Rheumatoid disease of the spine is a morbid consequence of untreated longstanding severe cervical spinal rheumatoid arthritis (RA)–an inflammatory autoimmune disease that attacks the ligaments, joints, and bones of the neck. Although the anterior subluxation of the atlantoaxial joint is the most common manifestation of the disorder, subluxation can also occur with posterior or vertical movement, and subaxial (below C2) joints can also be involved.

== Signs and symptoms ==
Atlantoaxial instability is a common asymptomatic finding in rheumatoid arthritis patients. However, it can lead to cervical myelopathy. Patients with atlantoaxial instability can experience neck pain and headaches in the back of the head (occipital headaches). Myelopathic symptoms include: weakness, gait disturbance, paresthesias, and loss of dexterity (e.g. difficulty buttoning clothing).

== Causes ==
The inflammatory mediators of RA including cytokines, growth factors, metalloproteinases destroy articular cartilage, subchondral bone, tendons and ligaments. Destructive synovitis leads to bone erosion and causes the ligaments of the spine to become too laxed (loose), eventually resulting in cervical spinal instability (loose neck bones).

== Diagnosis ==

=== Physical exam ===
On palpation, the examiner may find crepitus at the neck joint and unstable movement including a positive "clunk test" (palpable subluxation). Lhermitte's sign may be elicited with head flexion.

=== Imaging ===
As many as 50% of people with radiographic instability are actually asymptomatic. Initial radiography should include flexion and extension lateral X-rays in addition to static anterior/posterior and lateral views. These views are often repeated every 2–3 years, especially in patients with new symptoms or possibly requiring future intubation. Progression of disease is measured via anterior atlantodental interval (AADI), and posterior atlantodental interval (PADI).
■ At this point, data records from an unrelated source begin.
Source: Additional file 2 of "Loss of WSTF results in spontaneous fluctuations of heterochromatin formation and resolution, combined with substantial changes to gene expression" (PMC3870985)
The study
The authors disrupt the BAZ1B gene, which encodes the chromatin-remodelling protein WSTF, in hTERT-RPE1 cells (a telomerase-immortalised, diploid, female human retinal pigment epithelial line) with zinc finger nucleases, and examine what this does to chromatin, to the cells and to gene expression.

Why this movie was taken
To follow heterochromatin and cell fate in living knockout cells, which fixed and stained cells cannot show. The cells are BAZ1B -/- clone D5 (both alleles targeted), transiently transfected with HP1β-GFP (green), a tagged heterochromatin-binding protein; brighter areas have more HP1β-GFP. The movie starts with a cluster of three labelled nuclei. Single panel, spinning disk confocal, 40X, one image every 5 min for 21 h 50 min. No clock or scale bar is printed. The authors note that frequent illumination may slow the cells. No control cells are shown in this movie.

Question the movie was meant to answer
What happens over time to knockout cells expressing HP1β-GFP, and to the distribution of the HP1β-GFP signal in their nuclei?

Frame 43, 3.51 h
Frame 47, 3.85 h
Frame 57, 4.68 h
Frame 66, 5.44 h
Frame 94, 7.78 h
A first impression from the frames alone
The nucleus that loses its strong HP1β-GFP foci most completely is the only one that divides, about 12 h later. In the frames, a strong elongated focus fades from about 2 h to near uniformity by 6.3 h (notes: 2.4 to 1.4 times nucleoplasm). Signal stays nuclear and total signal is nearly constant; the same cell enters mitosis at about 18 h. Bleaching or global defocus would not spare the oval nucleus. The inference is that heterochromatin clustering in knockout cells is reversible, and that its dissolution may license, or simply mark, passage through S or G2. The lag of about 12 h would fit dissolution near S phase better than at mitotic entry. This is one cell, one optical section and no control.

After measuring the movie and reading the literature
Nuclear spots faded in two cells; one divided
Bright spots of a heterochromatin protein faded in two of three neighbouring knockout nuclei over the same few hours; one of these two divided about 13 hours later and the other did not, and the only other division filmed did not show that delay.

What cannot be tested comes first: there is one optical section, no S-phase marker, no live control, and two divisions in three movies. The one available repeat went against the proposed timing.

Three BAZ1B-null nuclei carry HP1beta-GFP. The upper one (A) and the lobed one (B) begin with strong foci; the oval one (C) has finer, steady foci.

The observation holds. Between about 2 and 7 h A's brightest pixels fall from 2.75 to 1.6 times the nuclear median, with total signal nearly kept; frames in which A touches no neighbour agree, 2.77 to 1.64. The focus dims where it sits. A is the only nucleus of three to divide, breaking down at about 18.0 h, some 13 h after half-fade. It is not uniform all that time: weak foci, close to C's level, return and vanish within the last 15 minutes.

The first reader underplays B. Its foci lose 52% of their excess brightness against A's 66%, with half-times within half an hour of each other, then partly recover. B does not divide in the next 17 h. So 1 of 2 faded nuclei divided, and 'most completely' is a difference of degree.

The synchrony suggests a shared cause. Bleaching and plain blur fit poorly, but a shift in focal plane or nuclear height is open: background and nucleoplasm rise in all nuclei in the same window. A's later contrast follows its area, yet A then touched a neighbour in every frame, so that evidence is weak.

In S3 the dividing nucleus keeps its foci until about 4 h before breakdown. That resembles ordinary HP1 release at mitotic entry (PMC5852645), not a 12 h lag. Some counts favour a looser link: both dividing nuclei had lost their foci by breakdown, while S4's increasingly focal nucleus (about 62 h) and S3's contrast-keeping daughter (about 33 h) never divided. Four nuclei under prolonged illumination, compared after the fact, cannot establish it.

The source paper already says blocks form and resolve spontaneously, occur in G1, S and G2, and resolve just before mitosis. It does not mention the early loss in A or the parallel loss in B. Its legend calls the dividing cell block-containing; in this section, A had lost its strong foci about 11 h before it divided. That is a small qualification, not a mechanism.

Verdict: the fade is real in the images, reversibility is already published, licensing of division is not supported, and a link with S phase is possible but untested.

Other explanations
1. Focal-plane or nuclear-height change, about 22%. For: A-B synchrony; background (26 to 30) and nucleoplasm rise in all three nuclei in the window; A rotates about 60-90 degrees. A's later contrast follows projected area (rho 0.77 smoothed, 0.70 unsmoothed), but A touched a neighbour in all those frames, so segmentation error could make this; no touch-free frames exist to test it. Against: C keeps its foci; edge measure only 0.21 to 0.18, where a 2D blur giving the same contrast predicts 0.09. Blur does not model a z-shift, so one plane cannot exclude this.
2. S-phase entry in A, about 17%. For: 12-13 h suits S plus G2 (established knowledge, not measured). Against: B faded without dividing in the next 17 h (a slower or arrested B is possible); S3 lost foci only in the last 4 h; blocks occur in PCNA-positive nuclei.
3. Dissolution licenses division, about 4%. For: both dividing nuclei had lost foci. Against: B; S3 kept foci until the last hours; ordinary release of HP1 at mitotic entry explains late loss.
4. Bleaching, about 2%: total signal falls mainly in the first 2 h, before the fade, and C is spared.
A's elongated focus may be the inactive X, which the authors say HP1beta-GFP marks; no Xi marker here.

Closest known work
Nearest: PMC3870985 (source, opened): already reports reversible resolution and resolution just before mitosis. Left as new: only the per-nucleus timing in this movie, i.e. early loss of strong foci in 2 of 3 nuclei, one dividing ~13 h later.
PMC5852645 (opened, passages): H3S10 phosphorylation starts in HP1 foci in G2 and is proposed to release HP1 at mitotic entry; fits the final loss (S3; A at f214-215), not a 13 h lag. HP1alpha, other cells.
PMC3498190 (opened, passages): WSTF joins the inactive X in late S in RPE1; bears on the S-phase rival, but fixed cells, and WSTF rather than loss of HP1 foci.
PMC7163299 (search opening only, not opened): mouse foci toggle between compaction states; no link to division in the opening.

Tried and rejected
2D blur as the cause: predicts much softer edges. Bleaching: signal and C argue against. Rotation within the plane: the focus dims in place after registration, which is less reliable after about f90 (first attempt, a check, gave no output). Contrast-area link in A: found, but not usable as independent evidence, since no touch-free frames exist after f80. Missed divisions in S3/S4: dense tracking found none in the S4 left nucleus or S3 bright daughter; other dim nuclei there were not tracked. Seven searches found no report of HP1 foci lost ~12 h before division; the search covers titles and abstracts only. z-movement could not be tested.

Other techniques include the Ranawat Index, MacGregor Line, the Clark stations, and the Redlund-Johnell measurement.

== Management ==
Up to 10% of patients with rheumatoid arthritis are at risk of sudden death due to unrecognized cord compression. Thus surgical intervention is a reasonable choice in the presence of a neurologic deficit as a result of instability. In fact, early surgery for atlantoaxial subluxation may actually delay the debilitating progress of myelopathy.